The RobyGraph Nebula

The RobyGraph Nebula

The setting is a vibrant, peaceful corner of the cosmos—the RobyGraph Nebula. This isn't a battlefield; it's a cozy, connected network of celestial bodies:

  • Nodes as Planets & Stars: The circular nodes in the graph are central to the game. When neutral (unclaimed), their design evokes the twinkling mystery of distant stars. Once claimed by a team, they transform into brightly colored, hospitable planets.
  • Galaxy Color Palette: Our color choices are directly inspired by nebulae and the night sky. We use deep, rich galaxy colors (like cosmic blues, stellar purples, and vibrant nebulae reds) to maintain a visually stunning, space-themed aesthetic that feels otherworldly and non-terrestrial.

The RobyGraph process

Meet the Agent: RobyGraph The Elven-Bot

  • Half-Robot, Half-Elf: Our agent combines the precision of a robot with the whimsy and gentle nature of an elf. This design choice immediately signals the game's peaceful tone.
  • The Friendly 'Tag': Our Elven-Bot doesn't fight or destroy. Its primary action is to claim paths and nodes for its team, which it does with a cute spray bottle.
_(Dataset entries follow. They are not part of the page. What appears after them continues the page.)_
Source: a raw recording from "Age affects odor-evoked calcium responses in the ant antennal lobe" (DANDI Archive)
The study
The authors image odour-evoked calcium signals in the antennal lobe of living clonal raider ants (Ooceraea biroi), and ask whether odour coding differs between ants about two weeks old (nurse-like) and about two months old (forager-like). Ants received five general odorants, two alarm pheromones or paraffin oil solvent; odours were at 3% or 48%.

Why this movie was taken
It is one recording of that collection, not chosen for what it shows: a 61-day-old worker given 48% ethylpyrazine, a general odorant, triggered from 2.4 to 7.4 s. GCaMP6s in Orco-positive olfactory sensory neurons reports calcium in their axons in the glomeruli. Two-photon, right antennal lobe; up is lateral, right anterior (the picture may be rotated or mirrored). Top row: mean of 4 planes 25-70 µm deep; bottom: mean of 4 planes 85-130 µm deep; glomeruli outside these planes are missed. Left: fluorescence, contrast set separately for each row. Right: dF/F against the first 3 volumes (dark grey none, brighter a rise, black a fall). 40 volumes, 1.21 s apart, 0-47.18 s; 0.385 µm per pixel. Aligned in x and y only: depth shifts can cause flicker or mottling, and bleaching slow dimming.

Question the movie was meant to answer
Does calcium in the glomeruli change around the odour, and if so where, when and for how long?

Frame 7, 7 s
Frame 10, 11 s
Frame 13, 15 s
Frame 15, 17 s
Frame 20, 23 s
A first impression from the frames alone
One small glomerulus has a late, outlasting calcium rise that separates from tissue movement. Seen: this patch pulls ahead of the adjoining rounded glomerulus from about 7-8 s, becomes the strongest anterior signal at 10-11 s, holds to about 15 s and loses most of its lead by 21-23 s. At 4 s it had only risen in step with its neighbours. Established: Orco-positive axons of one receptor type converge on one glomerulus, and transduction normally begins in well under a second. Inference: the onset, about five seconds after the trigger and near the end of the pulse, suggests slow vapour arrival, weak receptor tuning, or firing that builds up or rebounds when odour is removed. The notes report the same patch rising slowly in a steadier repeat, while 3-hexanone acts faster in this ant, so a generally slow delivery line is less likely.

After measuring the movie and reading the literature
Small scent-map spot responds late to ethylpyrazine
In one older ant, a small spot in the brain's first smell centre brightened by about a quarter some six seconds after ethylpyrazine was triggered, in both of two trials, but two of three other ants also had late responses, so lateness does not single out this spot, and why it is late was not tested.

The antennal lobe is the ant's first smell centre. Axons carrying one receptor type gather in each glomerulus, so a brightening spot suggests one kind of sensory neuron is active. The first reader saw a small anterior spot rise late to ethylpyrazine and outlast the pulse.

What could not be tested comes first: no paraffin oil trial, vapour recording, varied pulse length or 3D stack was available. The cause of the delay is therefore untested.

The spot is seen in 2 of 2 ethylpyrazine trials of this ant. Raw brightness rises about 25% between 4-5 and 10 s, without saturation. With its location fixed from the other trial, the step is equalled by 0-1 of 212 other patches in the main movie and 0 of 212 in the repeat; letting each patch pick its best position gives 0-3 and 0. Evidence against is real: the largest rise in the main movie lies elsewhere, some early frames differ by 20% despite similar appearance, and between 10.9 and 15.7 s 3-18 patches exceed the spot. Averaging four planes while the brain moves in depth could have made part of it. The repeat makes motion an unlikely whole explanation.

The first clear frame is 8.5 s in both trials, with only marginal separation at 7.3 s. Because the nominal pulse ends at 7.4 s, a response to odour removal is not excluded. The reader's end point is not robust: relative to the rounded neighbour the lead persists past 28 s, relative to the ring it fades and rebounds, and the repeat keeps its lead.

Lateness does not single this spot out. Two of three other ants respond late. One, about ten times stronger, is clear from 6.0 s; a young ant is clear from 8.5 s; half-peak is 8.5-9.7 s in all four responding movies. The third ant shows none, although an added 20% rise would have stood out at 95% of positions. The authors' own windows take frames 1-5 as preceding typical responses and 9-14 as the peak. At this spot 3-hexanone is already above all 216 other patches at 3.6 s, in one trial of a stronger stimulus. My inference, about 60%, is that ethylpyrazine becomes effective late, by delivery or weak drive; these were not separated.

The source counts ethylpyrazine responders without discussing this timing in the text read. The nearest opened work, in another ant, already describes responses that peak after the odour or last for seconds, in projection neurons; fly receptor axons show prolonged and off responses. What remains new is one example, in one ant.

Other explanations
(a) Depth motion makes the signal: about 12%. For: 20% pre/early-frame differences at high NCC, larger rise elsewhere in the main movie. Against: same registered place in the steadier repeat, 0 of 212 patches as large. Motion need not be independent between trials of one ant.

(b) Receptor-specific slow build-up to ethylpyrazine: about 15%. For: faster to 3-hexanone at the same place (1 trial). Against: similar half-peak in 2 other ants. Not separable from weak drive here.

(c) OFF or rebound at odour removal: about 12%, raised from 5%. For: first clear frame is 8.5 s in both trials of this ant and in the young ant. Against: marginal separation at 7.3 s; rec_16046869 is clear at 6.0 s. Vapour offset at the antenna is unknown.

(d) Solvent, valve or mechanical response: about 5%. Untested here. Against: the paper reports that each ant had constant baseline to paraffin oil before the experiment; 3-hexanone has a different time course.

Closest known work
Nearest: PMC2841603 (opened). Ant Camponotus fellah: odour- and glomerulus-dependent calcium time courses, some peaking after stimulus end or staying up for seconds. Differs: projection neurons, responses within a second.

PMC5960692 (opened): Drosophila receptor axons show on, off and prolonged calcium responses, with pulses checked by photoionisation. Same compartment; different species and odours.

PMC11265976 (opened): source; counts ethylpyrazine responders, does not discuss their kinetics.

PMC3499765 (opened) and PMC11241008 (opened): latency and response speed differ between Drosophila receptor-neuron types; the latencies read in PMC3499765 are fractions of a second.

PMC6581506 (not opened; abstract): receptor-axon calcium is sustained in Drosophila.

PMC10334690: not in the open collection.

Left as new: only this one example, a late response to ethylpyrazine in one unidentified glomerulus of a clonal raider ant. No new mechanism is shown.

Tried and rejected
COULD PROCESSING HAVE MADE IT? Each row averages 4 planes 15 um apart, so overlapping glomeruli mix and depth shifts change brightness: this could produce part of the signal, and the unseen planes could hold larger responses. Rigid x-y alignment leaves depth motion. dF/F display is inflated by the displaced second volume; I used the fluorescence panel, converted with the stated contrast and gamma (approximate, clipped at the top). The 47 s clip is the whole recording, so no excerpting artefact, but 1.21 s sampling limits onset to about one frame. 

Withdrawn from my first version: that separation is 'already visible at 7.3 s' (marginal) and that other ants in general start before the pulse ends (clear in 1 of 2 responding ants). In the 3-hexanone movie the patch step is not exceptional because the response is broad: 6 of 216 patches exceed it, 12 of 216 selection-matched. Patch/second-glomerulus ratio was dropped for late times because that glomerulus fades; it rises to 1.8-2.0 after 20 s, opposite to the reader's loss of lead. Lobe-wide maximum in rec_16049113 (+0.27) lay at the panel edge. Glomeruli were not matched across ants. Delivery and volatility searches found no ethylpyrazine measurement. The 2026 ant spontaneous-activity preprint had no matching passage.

This action is framed as "tagging" or "decorating" the planets with their team's colors, reinforcing the idea of a peaceful contest rather than a hostile takeover.

The entire design ensures that RobyGraph is not about destroying opponents, but about outsmarting them in a beautiful, non-violent, star-studded arena

It's a sweet race to victory!

Play now!

About the RobyGraph project

RobyGraph was successfully developed within a short timeframe, achieving its goal of creating a simple yet strategically deep graph-based game.The system requires AI agents to apply complex graph algorithms and resource management to secure nodes and capture checkpoints. Critically, the design achieved a balance by framing the competition under a "Gentle Strategy" philosophy, making it an appealing, non-violent contest of wits.

RobyGraph is now fully deployed and ready as an engaging platform for competitive AI testing.